Prompt: Scan the entries below. Report each line where the string "label" occurs.

★ ★ ★

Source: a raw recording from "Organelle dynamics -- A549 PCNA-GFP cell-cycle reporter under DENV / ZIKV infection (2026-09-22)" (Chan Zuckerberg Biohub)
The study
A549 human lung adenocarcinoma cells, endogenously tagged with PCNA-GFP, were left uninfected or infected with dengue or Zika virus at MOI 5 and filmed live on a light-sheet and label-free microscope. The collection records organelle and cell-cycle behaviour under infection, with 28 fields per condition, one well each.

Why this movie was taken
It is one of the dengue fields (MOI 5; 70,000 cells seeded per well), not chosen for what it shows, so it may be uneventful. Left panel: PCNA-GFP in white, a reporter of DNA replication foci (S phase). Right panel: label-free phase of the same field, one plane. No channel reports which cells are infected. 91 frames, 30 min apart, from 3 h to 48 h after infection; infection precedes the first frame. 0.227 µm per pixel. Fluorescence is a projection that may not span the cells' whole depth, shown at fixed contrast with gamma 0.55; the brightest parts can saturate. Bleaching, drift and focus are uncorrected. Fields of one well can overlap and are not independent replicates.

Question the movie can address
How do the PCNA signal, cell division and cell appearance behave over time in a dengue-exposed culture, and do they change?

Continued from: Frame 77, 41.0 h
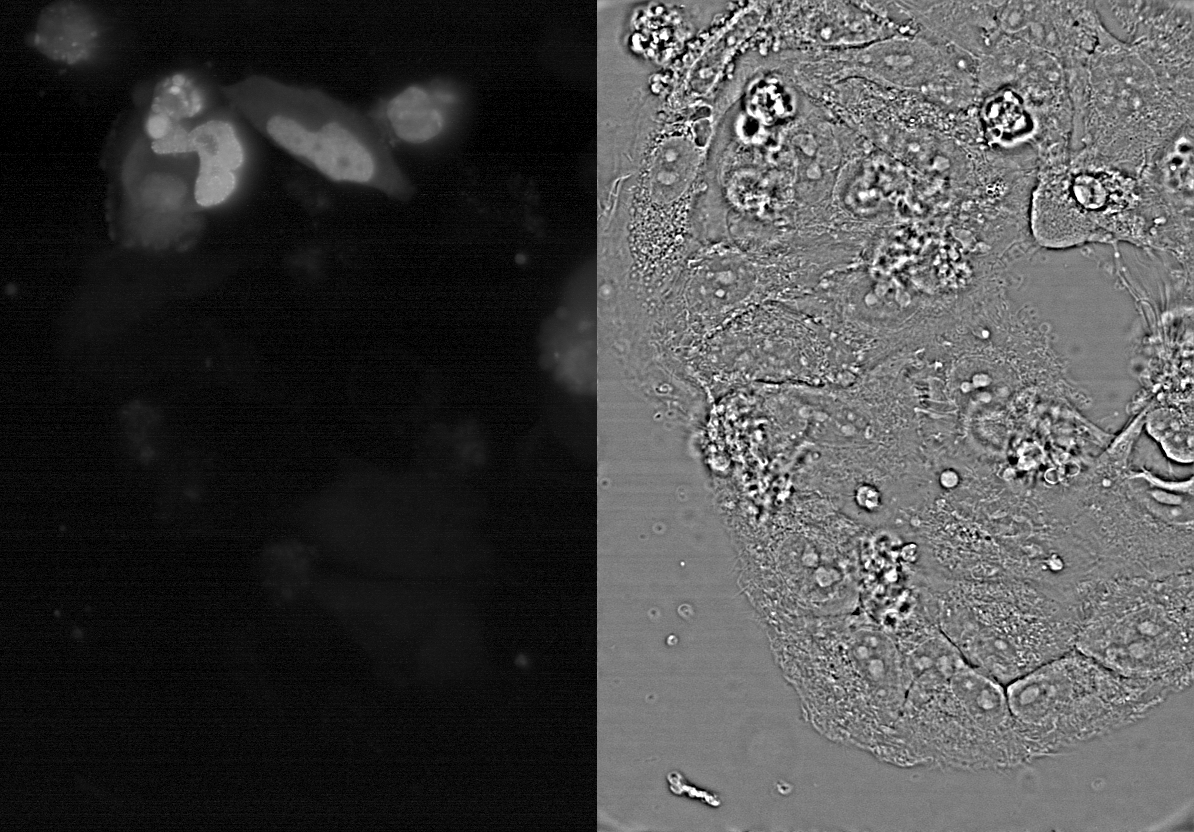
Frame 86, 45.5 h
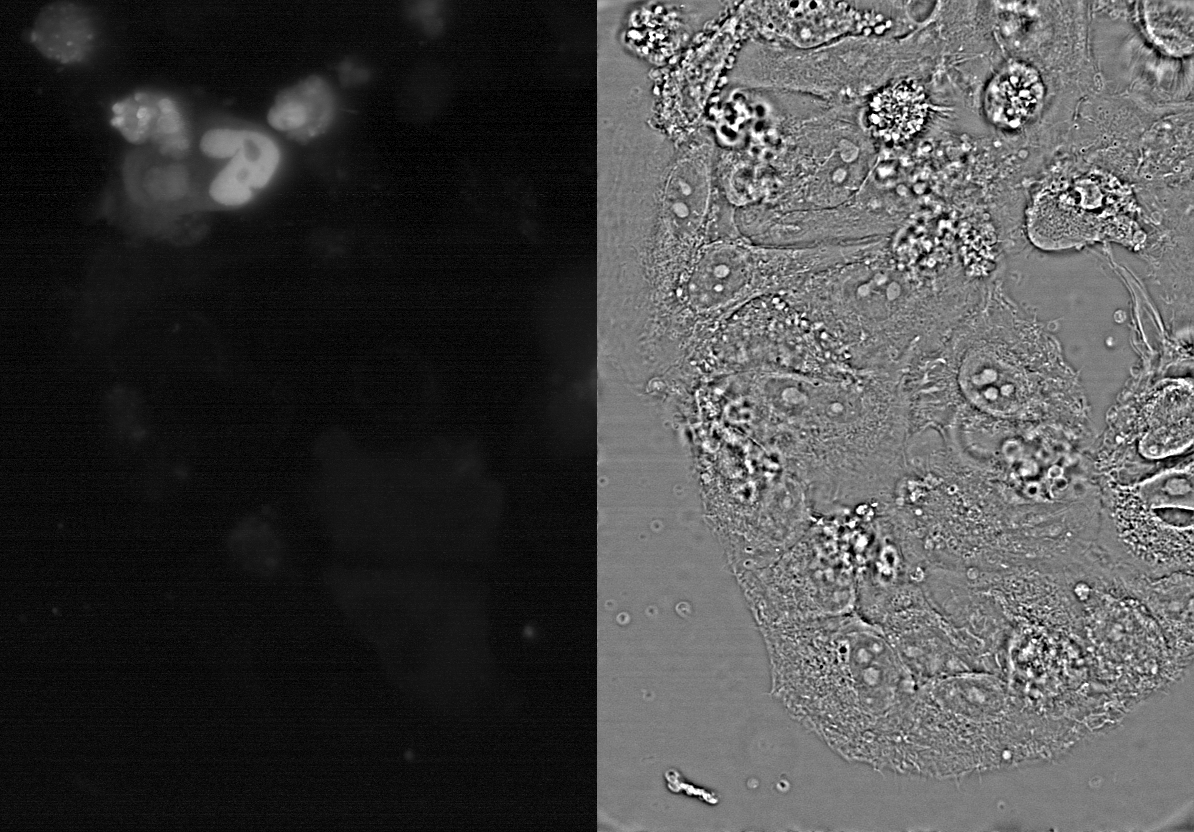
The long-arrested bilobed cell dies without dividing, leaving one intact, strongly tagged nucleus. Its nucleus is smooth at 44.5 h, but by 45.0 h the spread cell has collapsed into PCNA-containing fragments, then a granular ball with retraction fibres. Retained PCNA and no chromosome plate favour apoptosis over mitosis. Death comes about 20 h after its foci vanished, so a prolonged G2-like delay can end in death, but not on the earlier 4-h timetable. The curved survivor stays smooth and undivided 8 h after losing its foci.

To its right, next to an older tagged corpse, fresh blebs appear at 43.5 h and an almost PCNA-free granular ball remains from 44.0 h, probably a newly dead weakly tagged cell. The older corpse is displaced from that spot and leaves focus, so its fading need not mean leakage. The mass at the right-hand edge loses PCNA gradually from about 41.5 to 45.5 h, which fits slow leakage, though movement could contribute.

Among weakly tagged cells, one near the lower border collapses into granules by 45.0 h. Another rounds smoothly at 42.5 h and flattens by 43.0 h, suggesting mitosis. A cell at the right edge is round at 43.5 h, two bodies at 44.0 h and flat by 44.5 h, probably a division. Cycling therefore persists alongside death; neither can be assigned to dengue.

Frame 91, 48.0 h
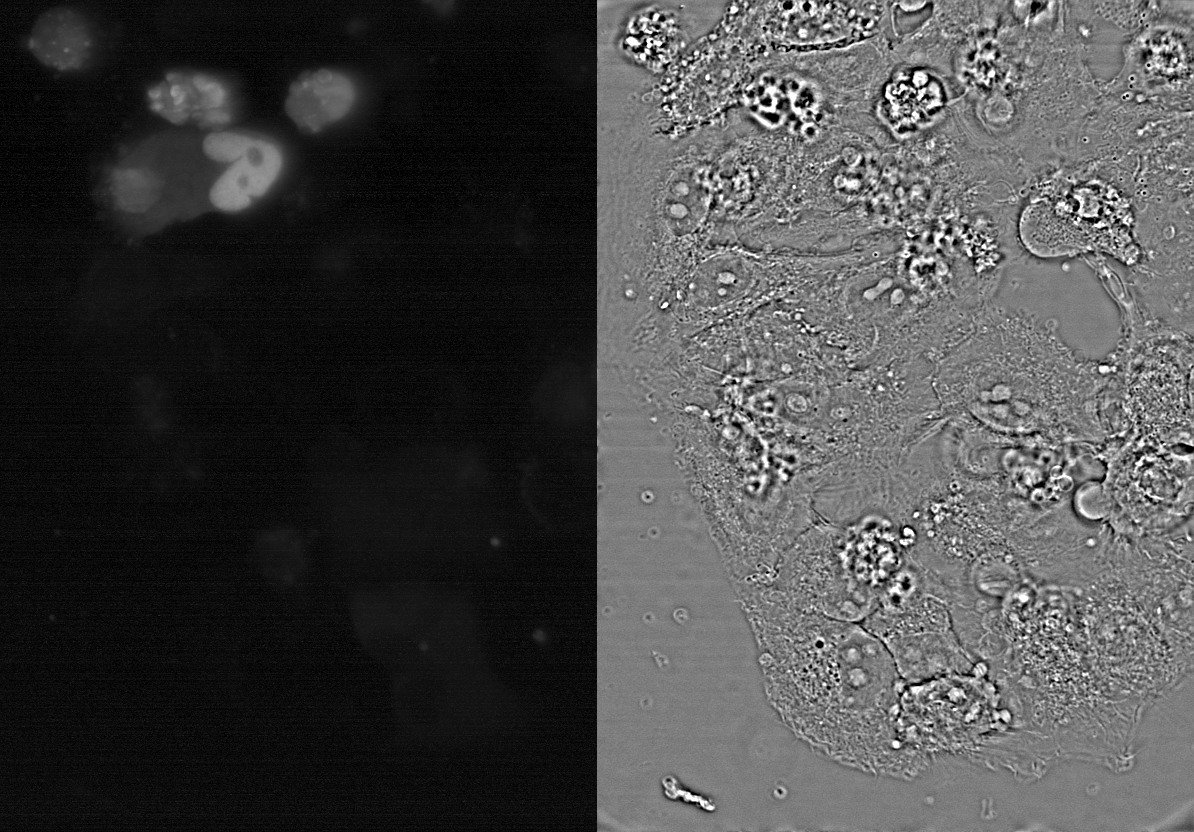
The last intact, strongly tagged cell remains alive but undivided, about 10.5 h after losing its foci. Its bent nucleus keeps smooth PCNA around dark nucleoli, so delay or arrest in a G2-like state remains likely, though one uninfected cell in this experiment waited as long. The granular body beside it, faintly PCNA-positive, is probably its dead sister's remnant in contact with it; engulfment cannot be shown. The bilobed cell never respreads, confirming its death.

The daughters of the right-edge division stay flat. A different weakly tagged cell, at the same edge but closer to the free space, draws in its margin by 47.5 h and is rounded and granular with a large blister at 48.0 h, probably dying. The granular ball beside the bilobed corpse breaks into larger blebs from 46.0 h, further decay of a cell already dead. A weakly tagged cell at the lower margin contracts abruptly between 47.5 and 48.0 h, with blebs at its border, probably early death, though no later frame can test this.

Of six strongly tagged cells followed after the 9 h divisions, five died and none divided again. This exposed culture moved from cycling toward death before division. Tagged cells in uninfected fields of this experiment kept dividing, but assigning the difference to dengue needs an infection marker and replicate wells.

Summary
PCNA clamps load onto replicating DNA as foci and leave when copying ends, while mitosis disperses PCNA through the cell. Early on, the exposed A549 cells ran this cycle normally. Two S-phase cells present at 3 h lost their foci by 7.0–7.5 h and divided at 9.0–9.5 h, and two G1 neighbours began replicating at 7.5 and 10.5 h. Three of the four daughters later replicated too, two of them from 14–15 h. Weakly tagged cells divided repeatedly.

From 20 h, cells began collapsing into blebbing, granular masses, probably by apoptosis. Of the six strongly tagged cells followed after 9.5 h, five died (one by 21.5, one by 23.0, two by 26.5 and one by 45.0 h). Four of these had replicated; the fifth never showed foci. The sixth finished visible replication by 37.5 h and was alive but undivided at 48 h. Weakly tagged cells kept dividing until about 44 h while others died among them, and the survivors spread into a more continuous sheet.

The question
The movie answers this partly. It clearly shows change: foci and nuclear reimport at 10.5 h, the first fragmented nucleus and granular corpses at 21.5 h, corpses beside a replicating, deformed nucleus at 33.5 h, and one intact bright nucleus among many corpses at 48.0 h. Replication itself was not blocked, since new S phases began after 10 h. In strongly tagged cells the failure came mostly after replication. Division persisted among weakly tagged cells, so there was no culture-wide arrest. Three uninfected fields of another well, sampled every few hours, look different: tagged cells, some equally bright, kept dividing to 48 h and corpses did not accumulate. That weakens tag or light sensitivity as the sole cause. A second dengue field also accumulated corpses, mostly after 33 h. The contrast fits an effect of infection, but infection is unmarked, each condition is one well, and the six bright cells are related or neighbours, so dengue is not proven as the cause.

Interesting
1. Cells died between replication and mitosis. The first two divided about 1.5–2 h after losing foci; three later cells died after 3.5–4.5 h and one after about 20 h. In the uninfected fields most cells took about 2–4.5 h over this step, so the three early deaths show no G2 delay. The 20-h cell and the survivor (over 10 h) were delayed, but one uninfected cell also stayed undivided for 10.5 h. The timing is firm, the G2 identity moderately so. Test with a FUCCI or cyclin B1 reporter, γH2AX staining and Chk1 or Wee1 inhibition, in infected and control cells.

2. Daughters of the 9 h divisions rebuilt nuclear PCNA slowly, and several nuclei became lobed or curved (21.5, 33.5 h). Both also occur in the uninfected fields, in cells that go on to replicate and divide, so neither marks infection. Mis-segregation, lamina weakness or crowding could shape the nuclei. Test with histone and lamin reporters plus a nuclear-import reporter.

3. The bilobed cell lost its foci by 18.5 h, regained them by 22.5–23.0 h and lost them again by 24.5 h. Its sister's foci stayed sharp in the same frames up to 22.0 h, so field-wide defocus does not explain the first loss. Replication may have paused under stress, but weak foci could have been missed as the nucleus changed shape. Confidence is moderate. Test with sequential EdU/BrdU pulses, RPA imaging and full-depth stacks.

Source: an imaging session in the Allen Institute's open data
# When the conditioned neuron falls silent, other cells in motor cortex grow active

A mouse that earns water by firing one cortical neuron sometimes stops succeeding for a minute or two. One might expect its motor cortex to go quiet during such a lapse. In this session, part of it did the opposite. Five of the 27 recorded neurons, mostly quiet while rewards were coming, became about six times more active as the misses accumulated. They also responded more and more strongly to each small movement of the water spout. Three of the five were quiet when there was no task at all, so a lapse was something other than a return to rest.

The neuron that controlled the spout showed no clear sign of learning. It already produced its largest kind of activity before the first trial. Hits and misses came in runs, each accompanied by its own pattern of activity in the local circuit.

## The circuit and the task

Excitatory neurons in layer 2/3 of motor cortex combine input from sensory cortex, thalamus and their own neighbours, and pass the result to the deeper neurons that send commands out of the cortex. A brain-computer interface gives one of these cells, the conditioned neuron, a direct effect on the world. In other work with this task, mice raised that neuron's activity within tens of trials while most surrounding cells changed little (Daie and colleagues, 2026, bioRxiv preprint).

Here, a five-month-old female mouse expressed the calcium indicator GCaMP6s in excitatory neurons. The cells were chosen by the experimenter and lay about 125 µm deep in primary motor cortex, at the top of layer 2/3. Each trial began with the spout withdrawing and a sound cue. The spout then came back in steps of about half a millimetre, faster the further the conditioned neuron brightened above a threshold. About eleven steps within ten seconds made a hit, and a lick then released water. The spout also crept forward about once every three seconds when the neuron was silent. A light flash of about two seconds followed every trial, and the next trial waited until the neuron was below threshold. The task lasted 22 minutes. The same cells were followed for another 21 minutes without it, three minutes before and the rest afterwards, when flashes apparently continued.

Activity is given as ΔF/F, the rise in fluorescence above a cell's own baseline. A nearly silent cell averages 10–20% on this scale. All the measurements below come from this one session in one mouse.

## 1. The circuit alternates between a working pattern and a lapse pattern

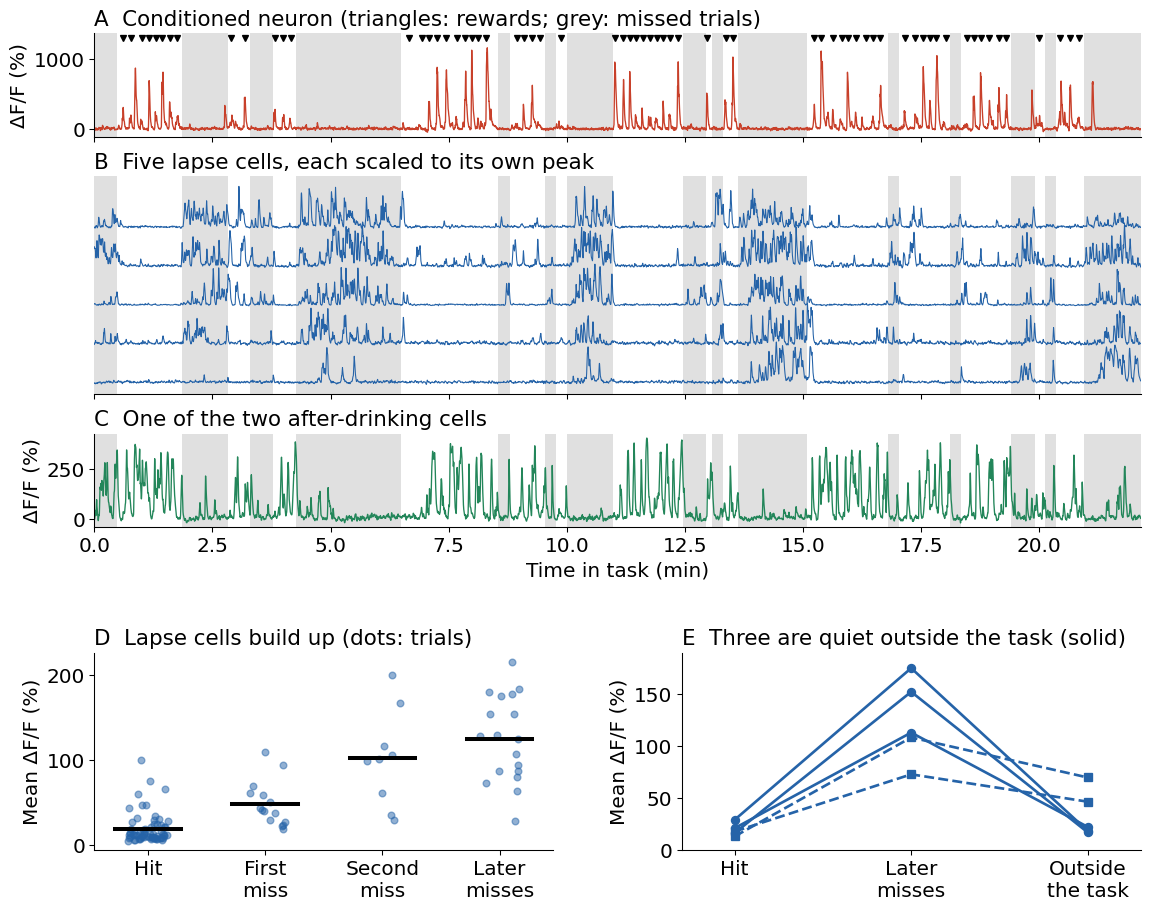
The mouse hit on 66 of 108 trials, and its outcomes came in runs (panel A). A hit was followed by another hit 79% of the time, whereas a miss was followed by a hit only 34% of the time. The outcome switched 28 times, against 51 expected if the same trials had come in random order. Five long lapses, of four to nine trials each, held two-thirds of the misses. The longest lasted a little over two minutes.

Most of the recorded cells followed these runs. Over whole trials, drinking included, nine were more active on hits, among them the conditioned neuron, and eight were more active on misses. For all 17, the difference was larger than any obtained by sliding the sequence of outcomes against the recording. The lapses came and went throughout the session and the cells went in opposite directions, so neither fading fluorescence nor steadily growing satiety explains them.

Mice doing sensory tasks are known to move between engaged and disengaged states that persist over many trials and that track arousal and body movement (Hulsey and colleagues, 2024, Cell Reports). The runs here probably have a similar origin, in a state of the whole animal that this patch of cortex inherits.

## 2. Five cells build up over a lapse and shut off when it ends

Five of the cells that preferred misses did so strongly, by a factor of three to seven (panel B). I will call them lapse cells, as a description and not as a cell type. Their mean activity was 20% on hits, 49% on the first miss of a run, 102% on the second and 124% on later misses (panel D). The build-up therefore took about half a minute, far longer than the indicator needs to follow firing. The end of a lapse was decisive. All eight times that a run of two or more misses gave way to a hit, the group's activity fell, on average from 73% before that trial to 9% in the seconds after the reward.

★ ★ ★

Completed exercise:
A549 human lung adenocarcinoma cells, endogenously tagged with PCNA-GFP, were left uninfected or infected with dengue or Zika virus at MOI 5 and filmed live on a light-sheet and label-free microscope. The collection records organelle and cell-cycle behaviour under infection, with 28 fields per condition, one well each.
It is one of the dengue fields (MOI 5; 70,000 cells seeded per well), not chosen for what it shows, so it may be uneventful. Left panel: PCNA-GFP in white, a reporter of DNA replication foci (S phase). Right panel: label-free phase of the same field, one plane. No channel reports which cells are infected. 91 frames, 30 min apart, from 3 h to 48 h after infection; infection precedes the first frame. 0.227 µm per pixel. Fluorescence is a projection that may not span the cells' whole depth, shown at fixed contrast with gamma 0.55; the brightest parts can saturate. Bleaching, drift and focus are uncorrected. Fields of one well can overlap and are not independent replicates.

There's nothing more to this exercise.